世界是静止的还是转动的?是死的还是活的?
以古论,世界是静止的,因在最初的时候世界便是死寂的,这是本质。
以今论,世界是转动的,但这份转动的力怎么来的?涉取黑暗,涉取死亡,由生转化,入死化养,推动世界。
若帝一侵略古世,其造成的结果则是古世逐步静止,停止,固化,一步步的直至不复存在,而这个不复存在则是指世界不会存在任何改变,不会有任何的变化,按照固定的轨迹前进,在固定的进程循环往复,虽生犹死。
永恒?或许。
除非有像帝一这样,像青衣那样的今朝生灵介入,不然这样的世界便是一层不变,可只要介入了新鲜的事物,世界便会改变吗?不会!所以古世之中有了分层。
越为底层的古世其活性越高,而越为上层的古世其活性越低,因他们已经不在需要在活一世,因他们从未败过,所谓败只是给予了后世之机而已。
生败是给,而死败是予,如一败在败,他们或许会跟随着今朝出去看看后世的芳华,只不过这一次他们不会给予后者任何机会,古世之结局,死局!而这样的死局可以说根本没有任何解法,只有破灭。
当然这样的死局只存在于最上层的古世之中,破灭即是归宿。
一座世界需要古世,但不需要的是死局,如果一座世界还有死局存在,那么只能证明一件事,那就是今不如古,可谁能见到死局呢?那是基本能见到的都死了。
因在最顶端,最里面的古世之中,是上天的安居地。
上天安居在哪?天上?笑话!在古中。
一世若有天,那么便不存在原本的死局了,这就像简单难度和地狱难度一样,如果死局不在具备死板而是具备了变化那是何等恐怖?而造成这个原因的记过,因天是具备活性的。
破灭了原本的死局,重新缔造了一个充满活性的生死局,世生皆效命于天,而且是不分对错的狂热多可怕?
这就像是计算生命在遵从固定的逻辑运行一样,而上天则是这个中枢,且能更改底层的逻辑命令。
古道之途,通天之梯,这样的梯子你一层层往上走后自然而然会逐渐明白些什么,比如什么是天梯。
在有你都能爬天梯了,能是爬上来跪舔?所以能爬上来的,那是有一个打死一个准没错,因为一个个九点九九九都是叛臣逆子,至于那剩下的零点零零一则是属于天的意外。
比如一天去哪了?问号。
反正帝一至今还没想明白,末天去哪了,或者说藏哪去了。
其实说实话,帝一不是太想打架,尤其是这种吐血的打架,无论输赢都是血亏,不过谁都有那么第一次不是?说内心没那么一点点冲动那是不可能的。

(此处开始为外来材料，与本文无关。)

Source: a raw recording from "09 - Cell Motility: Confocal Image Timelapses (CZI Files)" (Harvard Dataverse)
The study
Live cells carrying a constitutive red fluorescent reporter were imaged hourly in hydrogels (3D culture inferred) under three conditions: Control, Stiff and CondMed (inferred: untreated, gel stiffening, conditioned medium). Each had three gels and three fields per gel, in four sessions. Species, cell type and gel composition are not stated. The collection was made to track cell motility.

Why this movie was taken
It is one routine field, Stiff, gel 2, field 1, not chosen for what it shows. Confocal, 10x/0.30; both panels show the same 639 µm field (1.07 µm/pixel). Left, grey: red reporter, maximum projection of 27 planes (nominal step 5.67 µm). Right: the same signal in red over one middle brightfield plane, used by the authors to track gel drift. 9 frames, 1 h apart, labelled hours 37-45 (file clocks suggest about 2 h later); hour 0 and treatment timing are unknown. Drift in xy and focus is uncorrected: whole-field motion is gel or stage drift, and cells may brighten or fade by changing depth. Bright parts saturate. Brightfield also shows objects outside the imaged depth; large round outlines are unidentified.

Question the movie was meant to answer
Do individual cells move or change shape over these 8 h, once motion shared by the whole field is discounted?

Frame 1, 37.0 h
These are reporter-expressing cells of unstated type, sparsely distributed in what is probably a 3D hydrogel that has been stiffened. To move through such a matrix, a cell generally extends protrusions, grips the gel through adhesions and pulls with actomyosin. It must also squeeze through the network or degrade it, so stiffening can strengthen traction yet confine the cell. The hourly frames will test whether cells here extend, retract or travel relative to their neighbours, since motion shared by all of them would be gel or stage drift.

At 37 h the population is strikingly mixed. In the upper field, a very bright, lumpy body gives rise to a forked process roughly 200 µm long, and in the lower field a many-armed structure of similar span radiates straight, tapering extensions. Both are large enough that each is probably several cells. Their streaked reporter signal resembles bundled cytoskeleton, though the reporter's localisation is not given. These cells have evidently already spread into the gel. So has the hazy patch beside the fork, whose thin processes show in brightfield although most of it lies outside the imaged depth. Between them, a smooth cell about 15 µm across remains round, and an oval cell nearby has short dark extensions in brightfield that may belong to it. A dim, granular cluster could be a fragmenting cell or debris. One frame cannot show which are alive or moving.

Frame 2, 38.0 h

“其实我很强,非常强,比你们都要强,连自己都不知道自己究竟有多强。”
虽然不想打架,但是无奈不打不行,不打简直是白送,为了不白送,打呗,可这个打架之前是不是容许我嘴炮几句?
“我觉的你在后世应该听说的占卜之名。”
拈花笑道。
知道这是什么意思吗?
“或许你从来不曾了解过占星之秘,但这次之后你会了解的。”
星师同样说的一句莫名其妙的话,不过他相信帝一能明白的。
特殊是特殊,但特殊代表的是唯一吗?从未不是,像帝一这样特殊的存在死在他们手上的也不是第一个了。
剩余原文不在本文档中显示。